Тамара вдруг расхохоталась истерично, со слезами на глазах, так что Вероника и Виталий разом замолчали и уставились на нее.
— Мама, прекрати, что с тобой? — испуганно спросила Вероника, забыв на секунду о своем бешенстве.
— Ничего, — выдавила Тамара, вытирая слезы краем рукава. — Просто я поняла, что моя мать, даже мертвая, даже двадцать лет как в могиле, до сих пор управляет нашей жизнью. Стравливает нас, как кукол в театре, и хихикает оттуда, из-под земли, над тем, какие мы все идиоты. Она тебя, Виталик, сделала своим рыцарем и палачом в одном флаконе, а нас с Вероникой заложницами. И единственное, что мы можем теперь сделать, — это либо передушить друг друга, либо сесть за стол переговоров и придумать что-то, от чего все мы не сдохнем в нищете и ненависти. Потому что если я еще раз услышу от тебя, — она повернулась к дочери, — про опеку и выселение отца, или от тебя, — кивок в сторону Виталия, — про размен, я просто соберу чемодан, уеду в деревню к тетке, и делайте тут что хотите, хоть подожгите эту чертову двушку!

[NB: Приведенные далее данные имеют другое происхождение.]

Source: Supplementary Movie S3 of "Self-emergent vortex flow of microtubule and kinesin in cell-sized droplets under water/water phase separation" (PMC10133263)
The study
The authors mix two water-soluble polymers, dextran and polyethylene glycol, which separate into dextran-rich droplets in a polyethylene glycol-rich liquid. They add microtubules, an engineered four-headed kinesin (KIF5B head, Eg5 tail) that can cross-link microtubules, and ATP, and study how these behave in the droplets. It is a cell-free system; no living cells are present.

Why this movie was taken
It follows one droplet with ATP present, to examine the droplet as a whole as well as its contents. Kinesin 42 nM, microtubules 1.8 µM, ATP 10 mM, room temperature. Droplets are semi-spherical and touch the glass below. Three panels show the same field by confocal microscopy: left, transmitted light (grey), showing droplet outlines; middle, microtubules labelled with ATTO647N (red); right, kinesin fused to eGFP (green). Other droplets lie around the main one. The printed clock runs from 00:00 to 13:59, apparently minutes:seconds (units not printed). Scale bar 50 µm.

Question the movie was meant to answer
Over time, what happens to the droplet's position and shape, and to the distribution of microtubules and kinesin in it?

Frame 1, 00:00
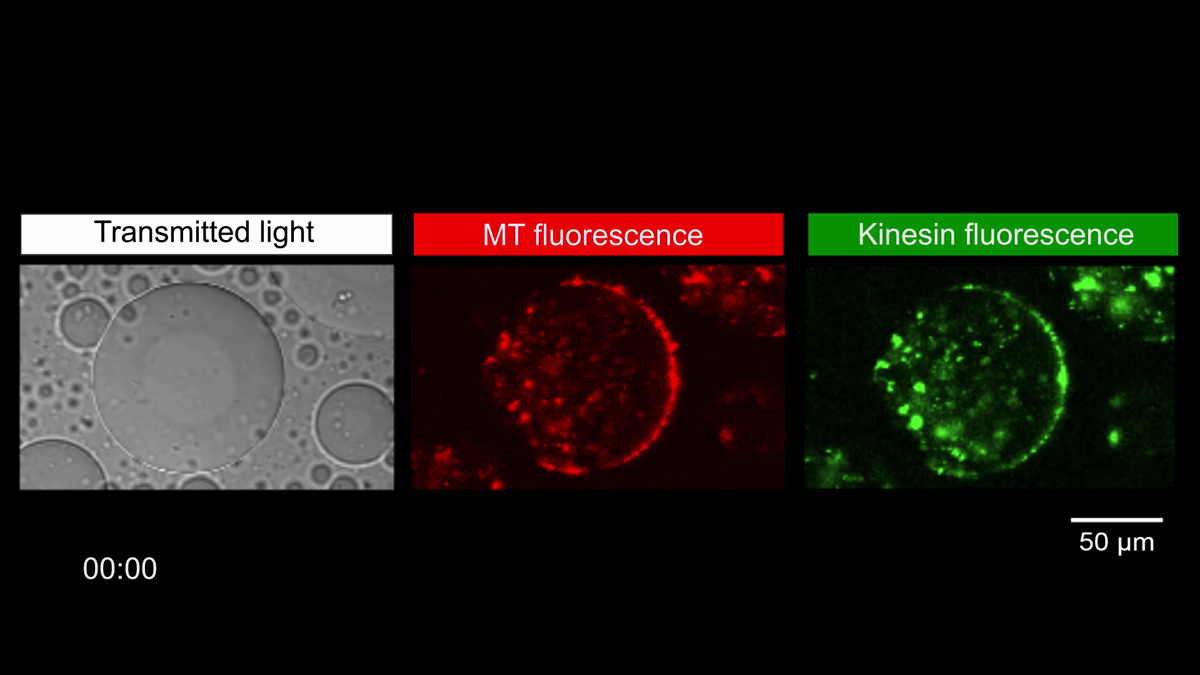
Dextran and polyethylene glycol have separated into a cell-free compartment: a dextran-rich droplet about 100 µm across, resting on glass in polyethylene glycol-rich liquid. Microtubules and kinesin are held mainly in the dextran phase, as the dark liquid just outside the droplet shows. The engineered motor carries KIF5B heads at both ends of an Eg5-type tetramer, so it can grip two microtubules at once. In other active microtubule systems, such motors spend ATP walking toward plus ends, sliding antiparallel filaments apart and gathering others into bundles or asters. The experiment asks whether this internal work rearranges the filaments, and whether it also deforms or moves the droplet, which interfacial tension tends to keep round.

The system is already unevenly organised. Microtubules and kinesin share a beaded arc along the interface on one flank, while separate clumps crowd the interior and the opposite edge. Their matching patterns suggest that motors are bound to microtubules in cross-linked assemblies. The arc probably reflects bundles adsorbed at, or pressed against, the boundary, but a single frame cannot tell motor-driven accumulation from passive adsorption or flow. The transmitted-light outline remains smooth and nearly circular, so any force on the interface is not yet visibly deforming it.

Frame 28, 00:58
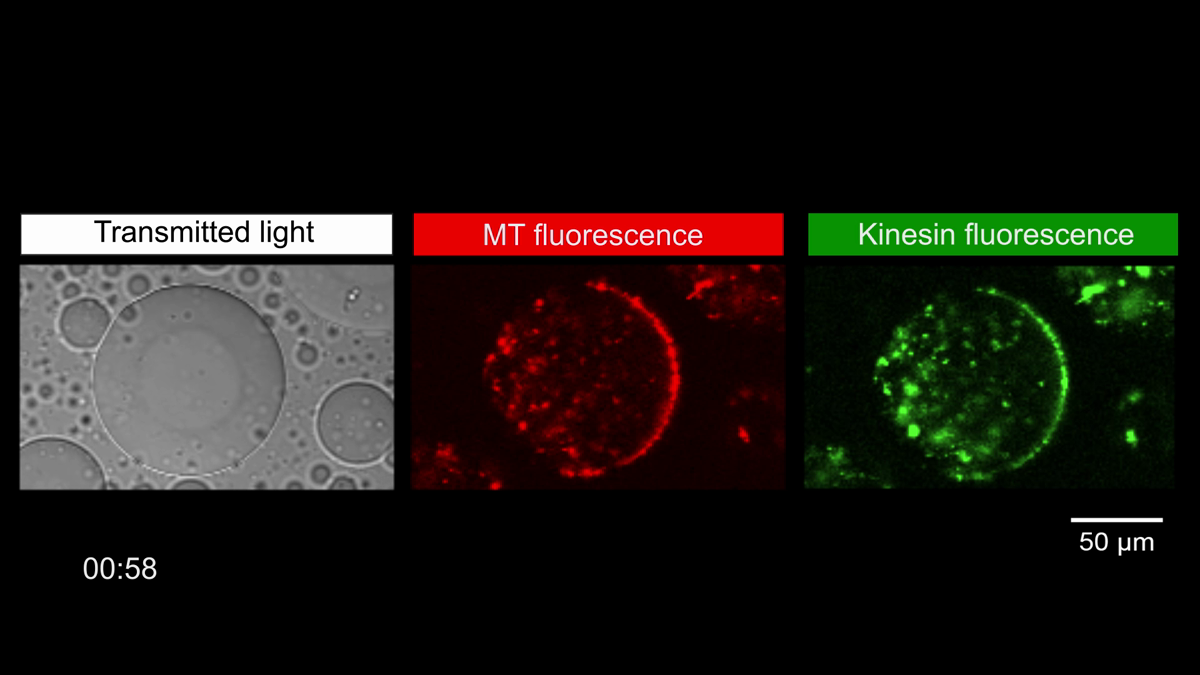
The droplet is already circulating: motor–microtubule assemblies on its rim converge on the arc while those in its middle drift away from it. Within a minute a kinesin clump on the upper rim, well separated from the arc, advances about 9 µm, a microtubule patch at the upper end about 10 µm and a patch at the lower edge about 14 µm, while central puncta retreat at roughly 0.15 µm/s. Microtubules and kinesin move together, so cross-linked assemblies are being carried as units. Motors pulling along the interface could drag the rim inward and push a return flow through the interior; flow imposed on the interface from outside would look similar. The arc itself becomes smoother and more continuous, and its brightest kinesin node shrinks into the band.

Inside, a string of kinesin puncta near the arc shortens progressively, as expected if motors are pulling a linked bundle together, though tilting out of focus would look similar. In a neighbouring droplet, a kinesin-rich clump stretches and changes shape, so the activity is not confined to this compartment. The main droplet stays nearly circular and drifts only about 1 µm sideways, so any internal forces are too weak or too balanced to overcome interfacial tension.

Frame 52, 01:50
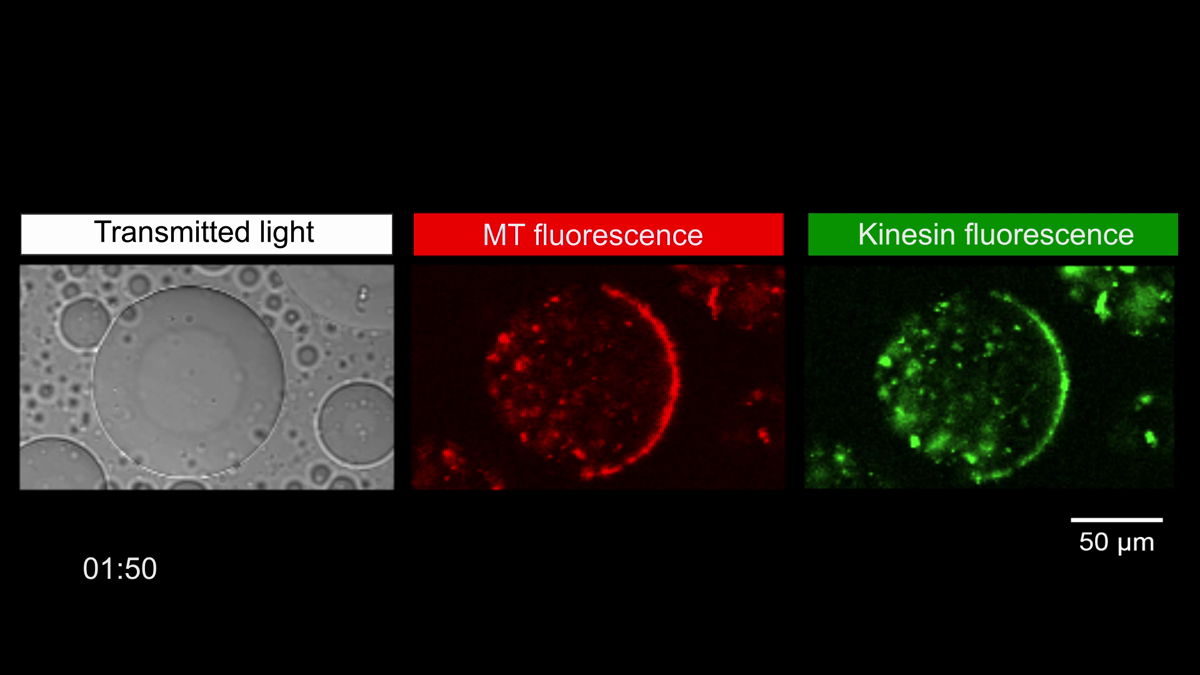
The interfacial band is being gathered from both sides as rim material keeps converging on it. The arc's upper end and the microtubule patch at the lower edge each travel about 11 µm along the rim, and the patch closes a dim gap and becomes continuous with the arc. Kinesin follows the same pattern. Because the two ends converge, rotation of the whole band is ruled out. But contraction of the arc alone is not enough either: a separate clump farther back on the upper rim advances just as far, and puncta in the middle retreat from the arc at about 0.16 µm/s. The whole interface is moving toward the arc, with return flow inside, and the band compacts where that motion slows. Cross-linking motors may still be shortening the network as well.

Some large clumps on the opposite flank become smaller or more diffuse; they may be dispersing, or leaving the optical section. In the neighbouring droplets, one kinesin-rich clump turns gradually and another travels roughly 10 µm, although its droplet hardly moves. The main droplet stays nearly circular but drifts about another 1 µm sideways, at right angles to the line through the band, so this shift is not propulsion toward the arc.

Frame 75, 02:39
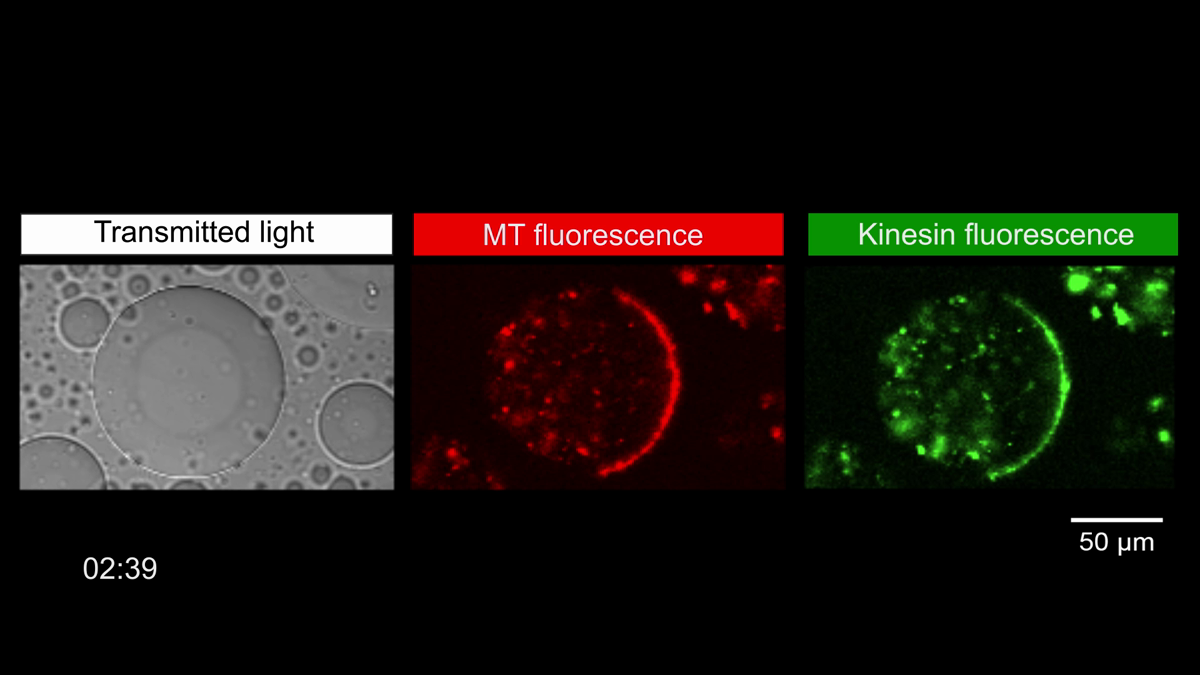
The interfacial motor–microtubule band keeps shortening as the rim flow carries its two ends inward. Microtubules and kinesin withdraw together, the upper end by about 6 µm and the lower by about 9 µm in 49 seconds, while the brightest kinesin node near the arc's middle stays put. Clumps beyond the band move the same way: one on the upper rim advances about 12 µm and one on the lower rear flank about 7 µm, both heading for the arc, while central puncta retreat by some 8 µm. Speed therefore falls from about 0.2 µm/s on the open rim to nearly zero at the node, which is where arriving bundles would be compressed. In other microtubule–motor mixtures, global contraction or extensile flow can follow, depending on filament and bundling-agent concentrations (PMC9835929), so contraction of a cross-linked surface network could be producing this pattern. Flow pushing on the band would fit equally well.

The droplet neither visibly deforms nor moves. In the large neighbour, an elongated clump turns and becomes more compact as it travels about 13 µm, and several aggregates drift in broadly the same direction, one brightening as it probably enters focus. Their shared drift suggests a fluid flow there too, although this alone does not show that motors drive it.

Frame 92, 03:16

Виталий и Вероника молчали, глядя на нее с одинаковым выражением растерянности, смешанной с остатками злобы. И в этот момент Тамара вдруг увидела, как сильно похожа дочь на бабушку. Одно лицо, одна упрямая линия подбородка, одни и те же горящие, не желающие уступать ни пяди глаза, будто сама покойная Регина Павловна смотрела на нее, празднуя свою посмертную, самую грандиозную победу.